You should first uninstall the nvidia driver since it floods the logs. After reboot, dmesg contains the info about the memory windows, e.g. like this:

[    1.032610] pci 0000:17:00.0: [10de:2235] type 00 class 0x030200
[    1.032619] pci 0000:17:00.0: reg 0x10: [mem 0x9c000000-0x9cffffff]
[    1.032626] pci 0000:17:00.0: reg 0x14: [mem 0x21e000000000-0x21efffffffff 64bit pref]
[    1.032634] pci 0000:17:00.0: reg 0x1c: [mem 0x21f000000000-0x21f001ffffff 64bit pref]

In that case, it’s an A40 which wants three windows of sizes 16M,64G,32M

Thanks for the answer, but that tells me that the card wants 3 blocks of memory but how could I see it before i brought the card?

I have now removed the A10 card and placed a A5000 card.
removed and reinstalled Nvidia-driver-525
and now nvidia-smi returns nice answer.
How can it be that a A10 card has other requirements, they are both 24Gb cards.
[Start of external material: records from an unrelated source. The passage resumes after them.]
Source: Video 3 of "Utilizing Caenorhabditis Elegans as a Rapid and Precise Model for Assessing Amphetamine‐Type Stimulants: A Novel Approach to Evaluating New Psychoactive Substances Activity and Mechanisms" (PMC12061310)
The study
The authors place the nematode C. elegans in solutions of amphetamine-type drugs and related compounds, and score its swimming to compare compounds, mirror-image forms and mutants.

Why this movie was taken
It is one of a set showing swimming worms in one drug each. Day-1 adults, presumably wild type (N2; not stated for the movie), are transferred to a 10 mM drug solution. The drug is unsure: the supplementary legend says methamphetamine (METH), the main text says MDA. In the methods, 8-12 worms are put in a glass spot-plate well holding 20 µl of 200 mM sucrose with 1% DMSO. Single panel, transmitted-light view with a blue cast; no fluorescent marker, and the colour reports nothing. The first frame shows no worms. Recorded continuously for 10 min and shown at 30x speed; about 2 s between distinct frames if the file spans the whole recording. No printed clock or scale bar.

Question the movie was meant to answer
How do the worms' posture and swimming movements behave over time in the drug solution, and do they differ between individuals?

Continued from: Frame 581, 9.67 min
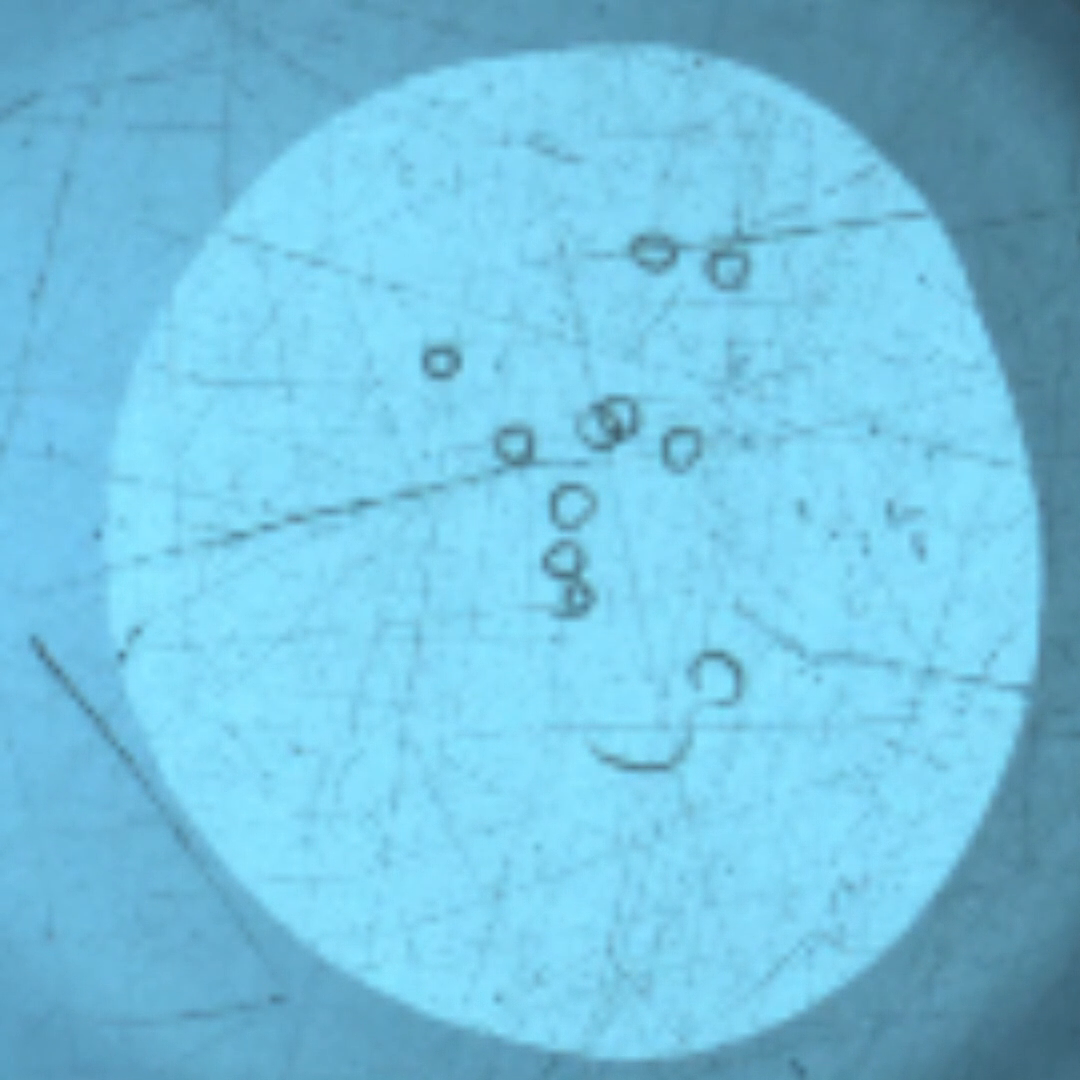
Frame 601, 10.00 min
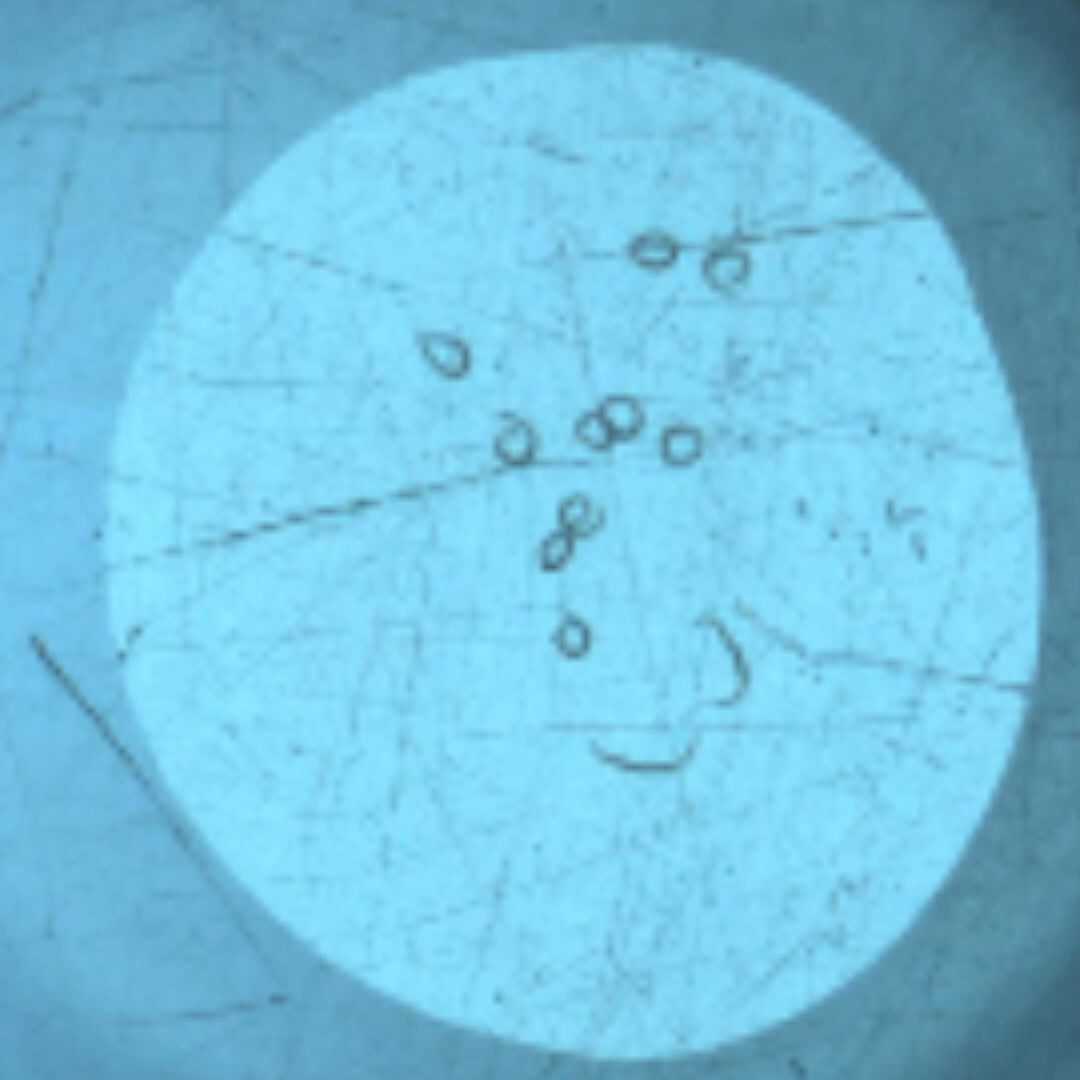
The worms end the ten minutes with one-sided contraction still dominant and little movement: ten of twelve are curled in the last frame, and none regains sustained swimming. Yet at least one coiled worm can still bend to both sides. The lowest coil of the central column opens into an arc at 9.90 min, is a ring at 9.93, stretches into a full S at 9.97 and is a ring again at 10.00. An S needs muscle shortening on both sides, so dorsoventral drive is intact there, merely brief.

The bias varies in others too. The isolated coil loosens into a teardrop by 9.93 and an open U at 9.97 before partly reclosing, while the upper worm of the column winds from a wide ring into a spiral by 9.73 and holds it. Between the two column worms, one ring becomes a short dark streak from 9.90 and a narrow loop at 10.00, probably a flat coil tilted edge-on, perhaps pushed when its neighbour opened.

The worm that had kept cycling unwinds from a near-circle to a shallower hook but never bends the other way here. The lowest worm keeps its arc. Long still holds broken by seconds-long releases argue for unbalanced motor drive with failing swimming rather than flaccid paralysis; drug specificity still needs the vehicle control.

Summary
Swimming requires dorsal and ventral body-wall muscle to contract in turn. Cholinergic excitation and GABAergic inhibition produce this alternation, and amines such as dopamine tune it.

Worms enter the drug at about 0.03 min, and at 0.07 min show mixed C, S and straight shapes, consistent with thrashing. Coiling starts by 0.27 min and involves about seven of twelve by 1.33 min, mostly with one end curled. By 3.70 min about ten are curled, mostly as rings. From about 2 min to the end, individuals open and re-coil, each on its own schedule, some with S shapes that need both muscle sides. Movement meanwhile declines: the share of the worms' outline shifting within 2 s falls from nearly two-thirds at the start to about a quarter at 4-5 min and about 5% in the last minute. At 10.00 min ten are curled; the other two hold open arcs.

This fits unstable dorsoventral motor balance plus progressive loss of swimming, not flaccid paralysis. The movie cannot identify the molecular target.

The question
Largely answered for this well. Posture changes from swimming-like bends (0.07 min) to persistent coiling within about a minute (1.33), with peaks near 3.70 and 9.67 to 10.00 min and no general recovery. The authors label this swimming-induced paralysis; here the paralysis is a held coil, broken by openings that become brief and rare after 9 min.

Individuals clearly differ: some coil early, some cycle for minutes, two swim for several minutes, and one keeps a shallow arc from about 7.43 to 10.00. Crossings prevent following every worm, so I cannot say whether any avoided coiling throughout.

Bend rate is not resolved at 2 s intervals, and the movie set has no vehicle-only well. In the companion movies, worms in AMPH or MDA end mostly as open arcs or nearly straight and still, whereas many in MDMA end coiled. If the vehicle was shared, coiling at the end is not simply an effect of the vehicle. Wild-type worms in sucrose alone do not show this paralysis in other work (PMC5972276). The unlike MDA movie slightly favours METH as the drug here, but one well each cannot settle it.

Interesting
1. Curling changes form: one end curls first, with a trailing tail (1.33 min), whereas later most bodies form near-complete rings (4.57, 10.00). One-sided drive may begin at one end and spread. I am fairly sure of the shapes, but not of the mechanism or which end leads. Higher magnification with head and vulva identified, plus muscle calcium imaging, would test this and show whether the contracted side is dorsal or ventral.

2. Coils open and close asynchronously, within 2 s, even at the end (4.57 to 4.60; an S at 9.97 and a ring at 10.00). Each animal's motor circuit may switch between two states. In other work, about a quarter of paralysed *dat-1* mutants revert for some 6 s at a time (PMC3411251), so such bouts are compatible with excess dopamine. Confidence is high for reversibility, low for a true switch. Isolated worms filmed at 30 frames per second, including *dat-1*, *dop-3* and *lgc-55* mutants and GABA-deficient *unc-25*, would test it.

3. The lowest worm's arc persists for over two minutes without a visible stroke while its ends slowly spread to about twice their distance. This may be fading contraction in a truly paralysed animal, or a weak steady bias. Confidence is high that it barely moves, low for the cause. A gentle touch, muscle calcium imaging and washout would separate the two.

GT1030, RTX A5000 are graphics devices, A10 is a compute device.
Tesla style compute devices always had that requirement, they want to map their full memory into cpu address space.
There are also special Teslas which only want 256MB BAR1, but those probably have a special vbios, IDK.
Then there are newer hybrid devices which are switchable using the display mode switcher. The A10 is not.